The iPhone 6 was possibly the worst thing that could have happened to Samsung. It took the Galaxy S range's unique selling point and matched it. Then, in a passable attempt at an own goal, Samsung the other two big advantages of its flagship out from the S6 - removable batteries and expansion card slots.
 
Now I can understand why some people argue that a removable battery is not a requirement and I'm sure that Samsung themselves were aware of how many battery charging kits it sold. The truth is that removing that capability from the S6 meant it was less of a phone than the Galaxy S5. Perhaps my favourite thing about the S5 was that I never plugged it in at any time. The spare battery was always charged up and ready to be dropped into the phone at a moments notice.
 
Its also true that this isn't the way that most people think of the replaceable battery.
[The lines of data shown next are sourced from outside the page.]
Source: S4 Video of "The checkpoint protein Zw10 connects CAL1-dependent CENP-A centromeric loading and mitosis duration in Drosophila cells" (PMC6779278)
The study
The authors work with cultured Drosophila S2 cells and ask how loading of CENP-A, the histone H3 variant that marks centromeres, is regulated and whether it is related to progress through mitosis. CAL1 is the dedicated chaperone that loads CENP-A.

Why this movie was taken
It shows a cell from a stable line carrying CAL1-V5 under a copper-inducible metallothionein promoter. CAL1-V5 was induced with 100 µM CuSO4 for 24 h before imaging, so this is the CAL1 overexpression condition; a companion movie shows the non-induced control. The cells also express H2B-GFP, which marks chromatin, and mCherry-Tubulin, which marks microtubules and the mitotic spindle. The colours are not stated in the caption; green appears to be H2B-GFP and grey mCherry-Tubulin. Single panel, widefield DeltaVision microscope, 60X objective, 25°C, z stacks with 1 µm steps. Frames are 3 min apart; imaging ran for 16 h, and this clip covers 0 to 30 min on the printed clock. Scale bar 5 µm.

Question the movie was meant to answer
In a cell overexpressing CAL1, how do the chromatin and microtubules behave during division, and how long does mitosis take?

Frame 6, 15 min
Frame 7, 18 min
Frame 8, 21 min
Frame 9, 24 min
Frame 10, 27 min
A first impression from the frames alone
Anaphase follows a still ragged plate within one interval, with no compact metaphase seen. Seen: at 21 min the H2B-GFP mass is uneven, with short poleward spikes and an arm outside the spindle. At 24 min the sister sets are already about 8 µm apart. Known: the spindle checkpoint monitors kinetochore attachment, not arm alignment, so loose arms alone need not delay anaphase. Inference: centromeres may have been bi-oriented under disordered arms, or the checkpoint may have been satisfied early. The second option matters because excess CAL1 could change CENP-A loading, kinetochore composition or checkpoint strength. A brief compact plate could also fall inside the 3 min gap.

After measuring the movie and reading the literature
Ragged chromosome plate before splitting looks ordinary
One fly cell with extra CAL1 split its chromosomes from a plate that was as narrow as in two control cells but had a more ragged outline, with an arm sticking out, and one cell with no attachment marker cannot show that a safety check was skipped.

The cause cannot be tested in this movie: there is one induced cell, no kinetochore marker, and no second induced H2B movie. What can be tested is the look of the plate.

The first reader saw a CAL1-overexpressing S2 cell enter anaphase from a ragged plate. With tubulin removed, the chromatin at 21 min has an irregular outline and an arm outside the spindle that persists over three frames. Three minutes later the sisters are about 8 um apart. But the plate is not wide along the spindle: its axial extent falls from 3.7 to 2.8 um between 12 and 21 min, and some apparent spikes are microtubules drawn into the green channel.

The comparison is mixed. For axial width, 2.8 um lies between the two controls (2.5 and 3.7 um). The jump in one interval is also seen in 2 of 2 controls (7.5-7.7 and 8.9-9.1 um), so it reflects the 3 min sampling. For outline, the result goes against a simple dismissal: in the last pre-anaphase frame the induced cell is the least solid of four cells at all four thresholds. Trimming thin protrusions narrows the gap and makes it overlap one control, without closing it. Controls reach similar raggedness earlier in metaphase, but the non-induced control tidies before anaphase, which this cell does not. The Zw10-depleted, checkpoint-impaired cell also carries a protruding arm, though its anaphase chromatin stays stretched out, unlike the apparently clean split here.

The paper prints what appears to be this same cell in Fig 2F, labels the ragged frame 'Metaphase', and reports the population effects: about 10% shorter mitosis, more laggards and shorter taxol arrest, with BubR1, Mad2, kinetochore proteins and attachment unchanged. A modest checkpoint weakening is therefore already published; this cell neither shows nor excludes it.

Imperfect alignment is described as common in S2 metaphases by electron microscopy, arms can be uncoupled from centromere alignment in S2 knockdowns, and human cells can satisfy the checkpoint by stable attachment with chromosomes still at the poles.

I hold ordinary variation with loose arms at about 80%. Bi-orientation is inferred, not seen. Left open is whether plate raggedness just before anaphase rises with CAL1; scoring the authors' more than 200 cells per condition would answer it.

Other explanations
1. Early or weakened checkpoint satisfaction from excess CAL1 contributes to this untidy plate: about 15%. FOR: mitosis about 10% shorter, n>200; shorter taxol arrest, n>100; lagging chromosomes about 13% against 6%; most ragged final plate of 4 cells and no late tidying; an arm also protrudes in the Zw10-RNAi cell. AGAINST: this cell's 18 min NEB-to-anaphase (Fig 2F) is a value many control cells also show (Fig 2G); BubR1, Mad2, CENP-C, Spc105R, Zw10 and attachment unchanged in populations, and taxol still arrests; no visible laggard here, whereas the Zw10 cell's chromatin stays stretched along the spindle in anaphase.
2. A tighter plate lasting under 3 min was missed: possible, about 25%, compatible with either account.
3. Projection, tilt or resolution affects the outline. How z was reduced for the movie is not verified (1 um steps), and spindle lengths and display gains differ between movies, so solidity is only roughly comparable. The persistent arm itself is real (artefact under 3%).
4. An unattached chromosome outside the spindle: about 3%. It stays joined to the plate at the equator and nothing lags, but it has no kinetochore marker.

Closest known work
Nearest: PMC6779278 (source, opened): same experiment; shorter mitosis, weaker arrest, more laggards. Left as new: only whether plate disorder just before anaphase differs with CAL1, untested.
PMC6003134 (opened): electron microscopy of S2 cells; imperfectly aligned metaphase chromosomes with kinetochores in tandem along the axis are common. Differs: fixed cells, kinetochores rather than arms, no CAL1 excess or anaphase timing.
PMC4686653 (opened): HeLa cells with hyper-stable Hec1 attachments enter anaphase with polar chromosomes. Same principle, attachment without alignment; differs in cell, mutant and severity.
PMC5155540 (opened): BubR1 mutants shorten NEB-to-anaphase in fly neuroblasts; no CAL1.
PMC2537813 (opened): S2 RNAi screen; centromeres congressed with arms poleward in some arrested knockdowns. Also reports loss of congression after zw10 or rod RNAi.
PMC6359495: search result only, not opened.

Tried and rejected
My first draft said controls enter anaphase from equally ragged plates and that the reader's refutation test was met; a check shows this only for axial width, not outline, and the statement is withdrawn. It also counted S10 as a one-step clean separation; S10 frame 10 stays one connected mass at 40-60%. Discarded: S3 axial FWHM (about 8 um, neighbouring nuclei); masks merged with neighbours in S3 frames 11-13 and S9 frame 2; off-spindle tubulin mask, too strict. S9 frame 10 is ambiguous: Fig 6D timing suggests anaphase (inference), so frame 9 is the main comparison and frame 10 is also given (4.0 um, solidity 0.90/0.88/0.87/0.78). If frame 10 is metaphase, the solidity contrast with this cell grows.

Users are considering the ease of replacement when the battery loses its ability to hold a charge. If you've bought a phone on a two year contract its entirely possible that you'll be suffering from this halfway through your contract. Buying a cheap replacement battery is an easy salve for this problem.
 
I've yet to heard a valid argument against the memory expansion slot though.
 
Having now replicated the change across its whole flagship range (S6, S6 Edge, Edge+, Note 5) Samsung has nowhere left to hide. If its new device range can't reverse its recent poor performance (and I see no reasons why it should) and Apple continues to take bites out of its rivals market share, it may be time for Samsung to accept the reality that it doesn't understand its customers or the premium market quite as well as it thinks.
 
For me if I was looking to buy a high end Samsung phone right now I'd look no further than the Galaxy S5 / Note 4, depending on how big you want it. If many more people feel the same then Samsung's next set of results could end up being a bit of a bloodbath.